Another pleasure consists in suddenly prying up a paving-stone, and taking a look at the wood-lice. Each region of Paris is celebrated for the interesting treasures which are to be found there.
  There are ear-wigs in the timber-yards of the Ursulines, there are millepeds in the Pantheon, there are tadpoles in the ditches of the Champs-de-Mars.
  As far as sayings are concerned, this child has as many of them as Talleyrand.
  He is no less cynical, but he is more honest. He is endowed with a certain indescribable, unexpected joviality; he upsets the composure of the shopkeeper with his wild laughter.

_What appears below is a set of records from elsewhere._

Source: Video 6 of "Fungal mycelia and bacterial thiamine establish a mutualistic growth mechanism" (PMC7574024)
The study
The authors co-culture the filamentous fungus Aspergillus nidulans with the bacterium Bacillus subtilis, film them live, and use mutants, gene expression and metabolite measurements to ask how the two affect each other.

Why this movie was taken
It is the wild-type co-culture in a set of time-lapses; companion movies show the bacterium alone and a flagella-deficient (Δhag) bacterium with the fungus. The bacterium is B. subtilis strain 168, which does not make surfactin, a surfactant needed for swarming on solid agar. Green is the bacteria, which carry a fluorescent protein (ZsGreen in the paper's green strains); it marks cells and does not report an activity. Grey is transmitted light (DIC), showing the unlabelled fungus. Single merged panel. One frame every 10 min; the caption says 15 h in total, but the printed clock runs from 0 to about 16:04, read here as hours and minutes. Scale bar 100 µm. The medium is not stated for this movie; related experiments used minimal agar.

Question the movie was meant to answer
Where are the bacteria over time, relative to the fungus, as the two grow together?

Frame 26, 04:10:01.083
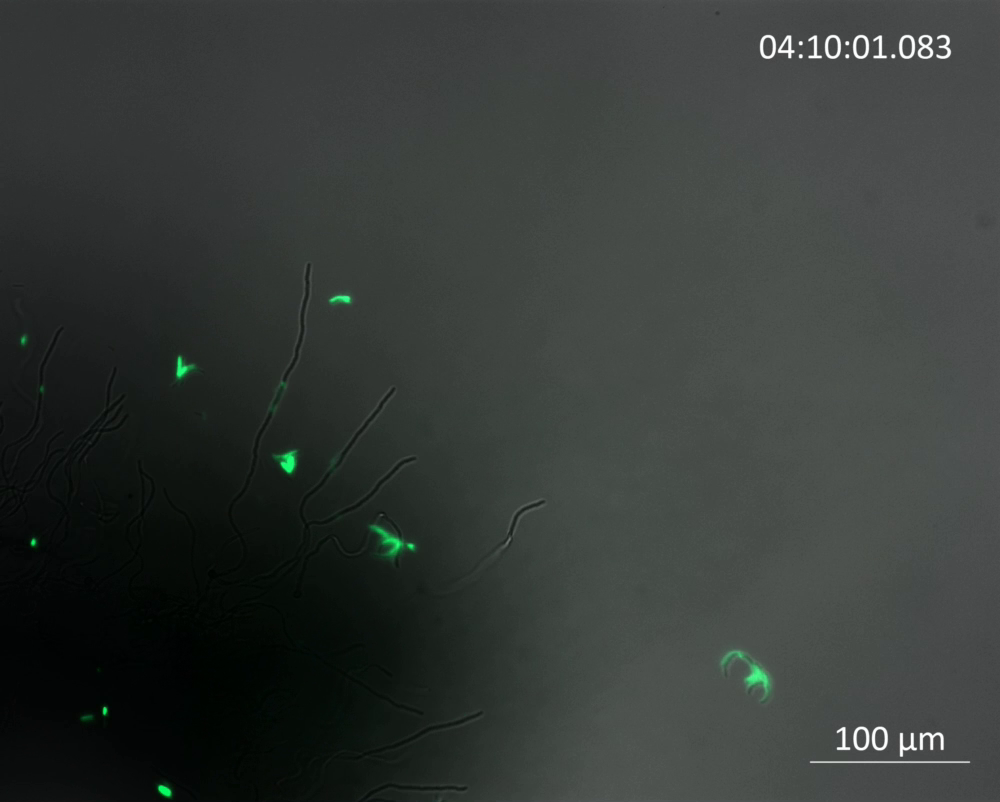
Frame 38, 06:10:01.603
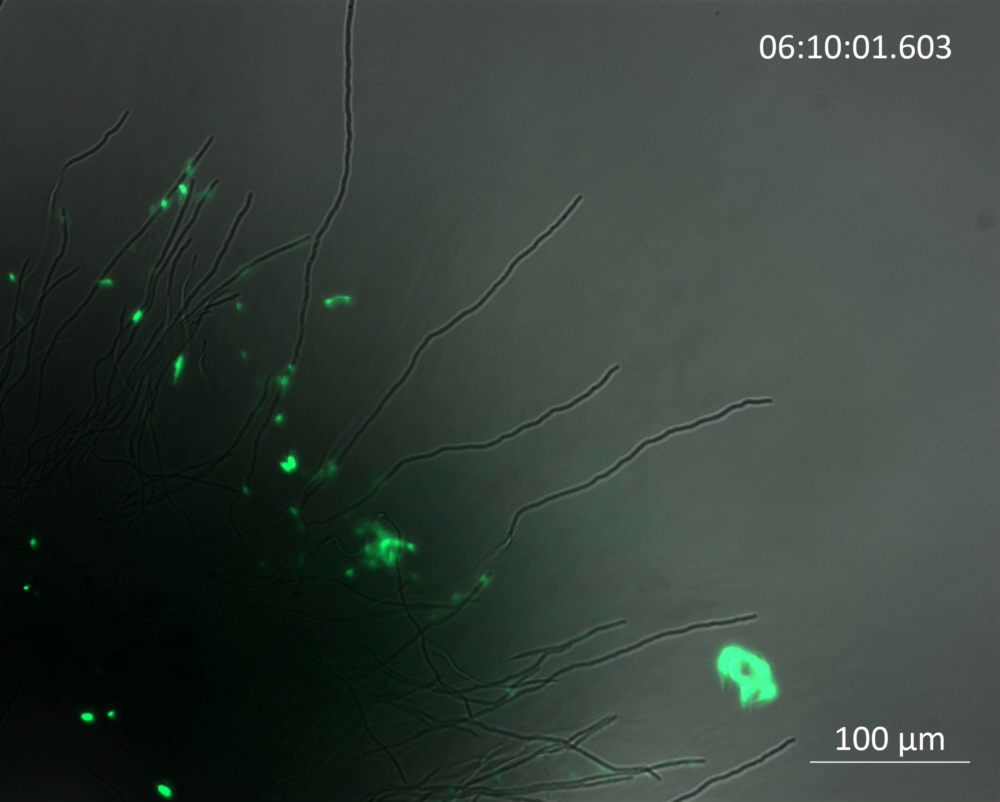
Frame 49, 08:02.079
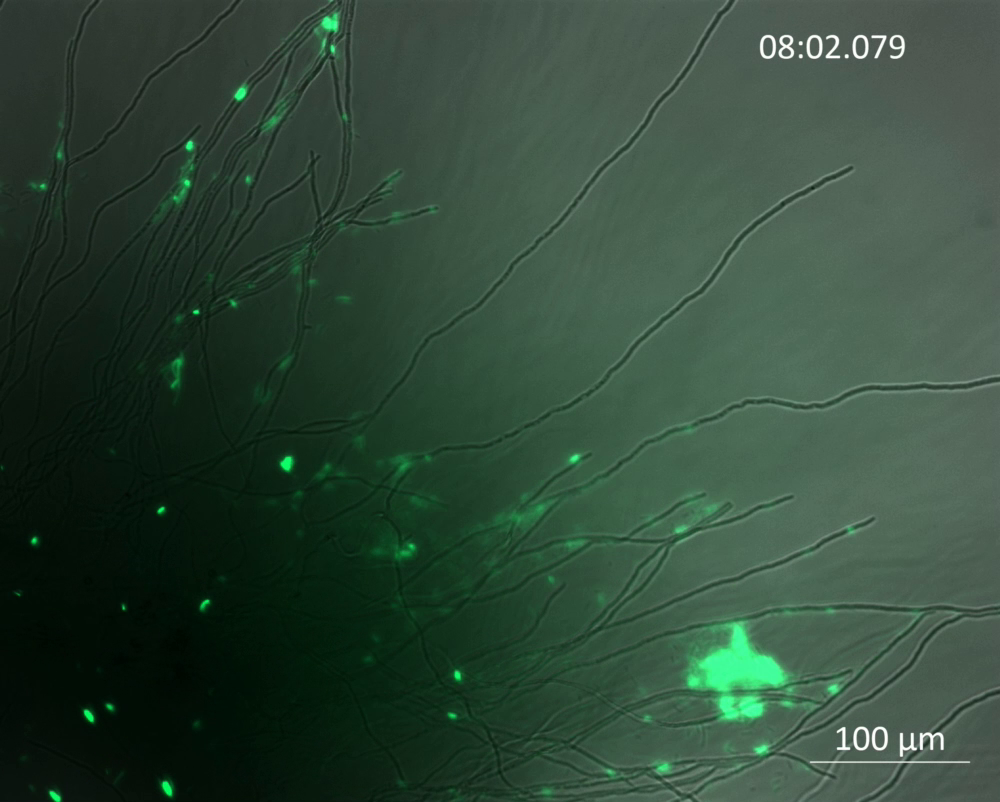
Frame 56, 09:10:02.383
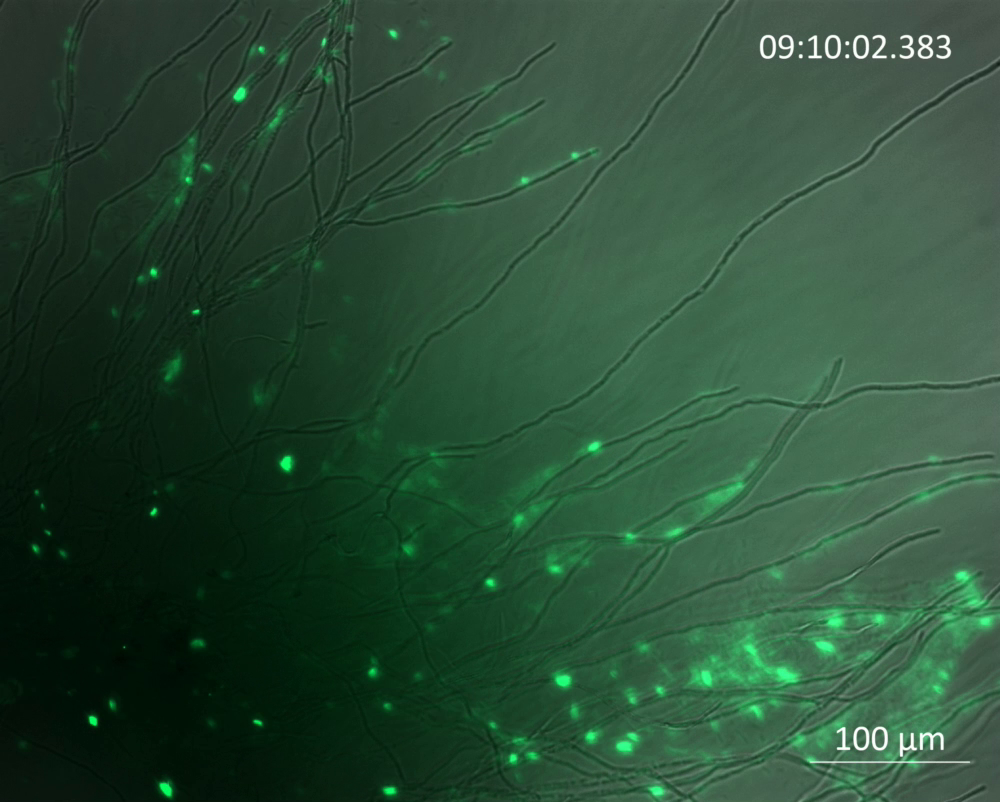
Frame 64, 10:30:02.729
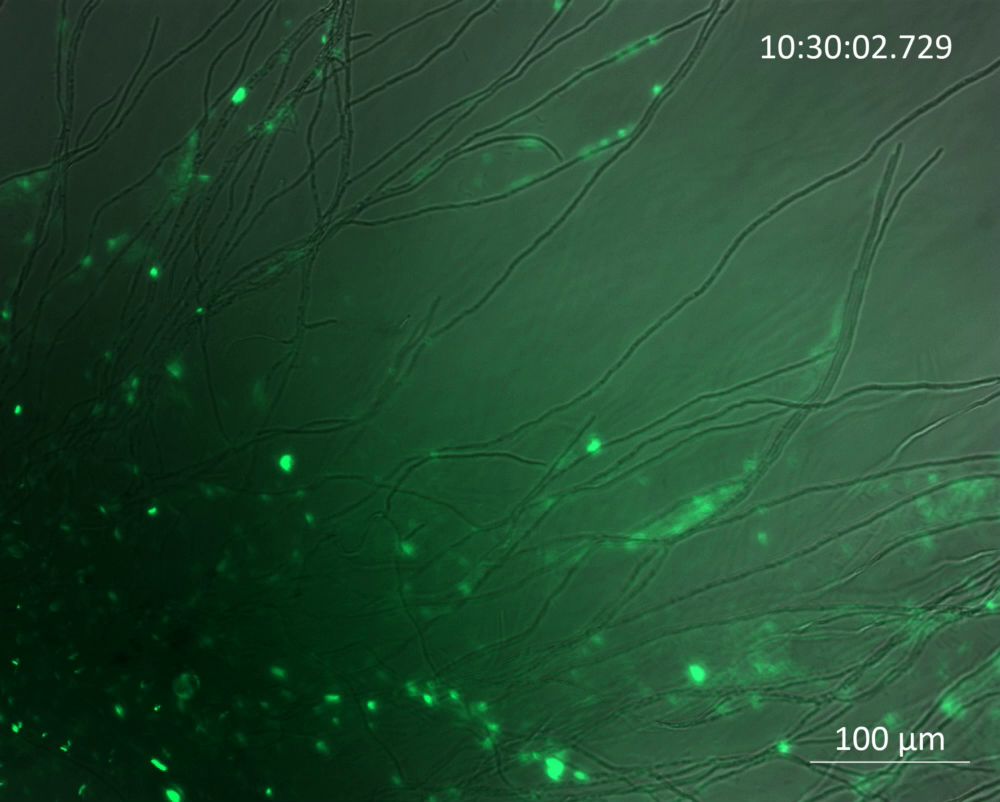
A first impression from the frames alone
A compact colony breaks up within about half an hour, hours into growth, once hyphae have bridged it. Frames: the colony grows compactly for over 6 h. Hyphae then pass beside it and cross it. It is still a dense body at 8:10, fragmented at 8:40 and spread through the gap by 9:00. There is a lag of about an hour or more between first hyphal passage and collapse, then a fast transition. Inference: this looks like a threshold, either a liquid film that has to connect or a switch from chains to separate motile cells, more than a gradual leak. Division alone is too slow. A lag followed by abrupt release is not explained by simple wetting on contact, which might act at once.

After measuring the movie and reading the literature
One bacterial clump leaks, then falls apart
In one of five Bacillus clumps in this movie, cells appear to begin leaking soon after a fungal thread enters, and about 90 minutes later the clump falls apart within 20-30 minutes; the other four clumps follow different timetables, and a similar leak-then-mass order was already described for another bacterium and fungus.

What is untested comes first. These movies carry no marker for liquid, no motility reporter and no matched control, and one frame per 10 min cannot resolve single release events. Why the colony breaks up is inference.

What is seen is one clear event. Bacillus subtilis 168 cannot swarm on agar, and the distant cell grows into a compact clump. A hypha enters it at 7:10, frame 44. Its largest connected part falls from 3756 to 332 pixels between frames 53 and 55, without stage drift or lost focus. This quick collapse soon after entry occurs in 1 of the 5 resident colonies.

The idea of a closed clump until a threshold does not hold well. The clump bulges along the hypha from frame 45 and detached spots lie beside it by 48. Signal outside rises at every frame from 46 to 54, and growth-corrected apparent loss goes from 5-10% to 40% per 10 min. These numbers are soft: the outside region contains arriving bacteria, the inside is saturated, and the halo was growing before entry. A growing leak with a quick failure fits best; a mostly gradual loss remains possible.

The other four colonies limit the claim. Of the two that a hypha entered, both leak before the main loss, but the near one starts at least 60 min after entry and empties over about 80 min. The top one is untouched, waits about 3 h some 12 um from a hypha and then empties in about 30-40 min, although it had been dimming. The ring and left colonies lose part and keep a body for hours. Contact is thus neither required nor enough.

The fungus and flagella matter, with one movie each. Alone, the bacteria form chains that merge into a sheet, at a slower growth rate. Without flagellin, clumps remain among hyphae for hours and one smears over about 3.5 h; its total signal does not fall and some material reaches 280 um.

The best reading is edge cells swimming off in liquid at hyphae, then the rest following. The same order, pioneers and then a mass, was described for Serratia meeting Mucor. The source paper shows the clump before and after in Fig 2B and reports dispersal, flagella dependence and probable water, but the passages read do not describe break-up. What is left as new is a timing in one colony and the unequal timing among five. Faster, unsaturated imaging with a liquid marker and a flagellin reporter would decide the cause.

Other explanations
Rivals are not exclusive, so the percentages need not add to 100.

1. Sharp film-connection threshold as the sole cause, about 15%. For: loss of 40% in one frame in the distant colony; the top colony waits about 3 h beside a hypha, roughly 12 um away by eye, then goes from 152 (frame 46) to 42 (48) and 14 (50), with rods between it and the hypha. Against: bulging and shedding before the collapse; the top colony's signal had already drifted from about 210 (frame 20-28) to 152 and its saturated pixels had reached 0 by frame 38, so its wait was not fully silent and focus or loss of brightness may contribute. Liquid is not visible.

2. Switch from chains to separate motile cells, about 25% as a contributor. For: joined filaments in monoculture and early here, separate cells later. Against: different colonies lose cells at different times, and motile cells are already on hyphae by frames 18-20. No reporter; not excluded.

3. Mechanical cleaving by the hypha, about 10%. For: the body is visibly split at frames 45-48. Against: top colony untouched; Δhag clumps not quickly scattered.

4. Gradual shedding with no real acceleration, about 15%. For: outside signal is nearly linear (R2 0.975) and saturation can make thinning look like a cliff. Against: body failure at four thresholds in frames 53-55.

5. Colony age, size or nutrient, about 5-10%. Colonies of very different brightness empty (about 200 and 1370). The monoculture is not age- or growth-matched, so it does not exclude this firmly.

6. Imaging artefact as the whole cause, <5%. No drift or lost focus for the distant colony; background green rises 0 to 58 over the movie and saturation distorts timing.

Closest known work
PMC5780524 (opened, passages), nearest. Serratia proteamaculans and Mucor on agar, many contacts: the colony meets liquid around hyphae, pioneer cells at the edge change rapidly from stationary to motile, then a mass of swimming cells colonises the hyphae (Fig 2g, 32 min). Same: order of events, flagella. Left as new here: the organisms, a roughly 90 min entry-to-collapse time in one colony, near-complete emptying, and unequal timing among five colonies. The mechanism is not new.

PMC13637486 (opened, passages): Pseudomonas putida on Pythium hyphae found only in liquid patches; movement depends on connected liquid. No colony break-up in the passages read.

PMC7798453 (opened, passages): B. subtilis attaching to A. niger hyphae needs matrix and not flagella; motility genes fall 3 h after attachment. Opposite step, shaken liquid.

PMC4725831 and PMC9476585 (not opened; search openings only): film thickness and connection control flagellar movement; printed films support dispersal without fungus.

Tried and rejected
A wrong colony centre and wrong positions for the near and ring colonies were redone. A DIC texture test for a liquid edge was discarded because hyphae grow into the patch. One script stopped before the loss calculation and was rerun. The Δhag comparison was weaker than first stated: its top-clump total signal did not fall (201 at frame 69, 236 at 89) while saturated pixels went 796 to 179 between frames 65 and 85, so it spread rather than emptied, and the farthest bright object moved from 198 to about 280 um after frame 73. Early in that movie clumps also shift and merge, so they are not fixed colonies. Videos 9 and 10 had no separable colonies. Seven searches gave no closer match than Serratia with Mucor.

He ranges boldly from high comedy to farce.
  A funeral passes by.
  Among those who accompany the dead there is a doctor.
  "Hey there!" shouts some street Arab, "how long has it been customary for doctors to carry home their own work?"
  Another is in a crowd.
  A grave man, adorned with spectacles and trinkets, turns round indignantly:
  "You good-for-nothing, you have seized my wife's waist!"--"I, sir?
  Search me!"
BOOK FIRST.--PARIS STUDIED IN ITS ATOM
CHAPTER III 
  HE IS AGREEABLE
   In the evening, thanks to a few sous, which he always finds means to procure, the homuncio enters a theatre.
  On crossing that magic threshold, he becomes transfigured; he was the street Arab, he becomes the titi.[18] Theatres are a sort of ship turned upside down with the keel in the air.
  It is in that keel that the titi huddle together.
  The titi is to the gamin what the moth is to the larva; the same being endowed with wings and soaring. It suffices for him to be there, with his radiance of happiness, with his power of enthusiasm and joy, with his hand-clapping, which resembles a clapping of wings, to confer on that narrow, dark, fetid, sordid, unhealthy, hideous, abominable keel, the name of Paradise.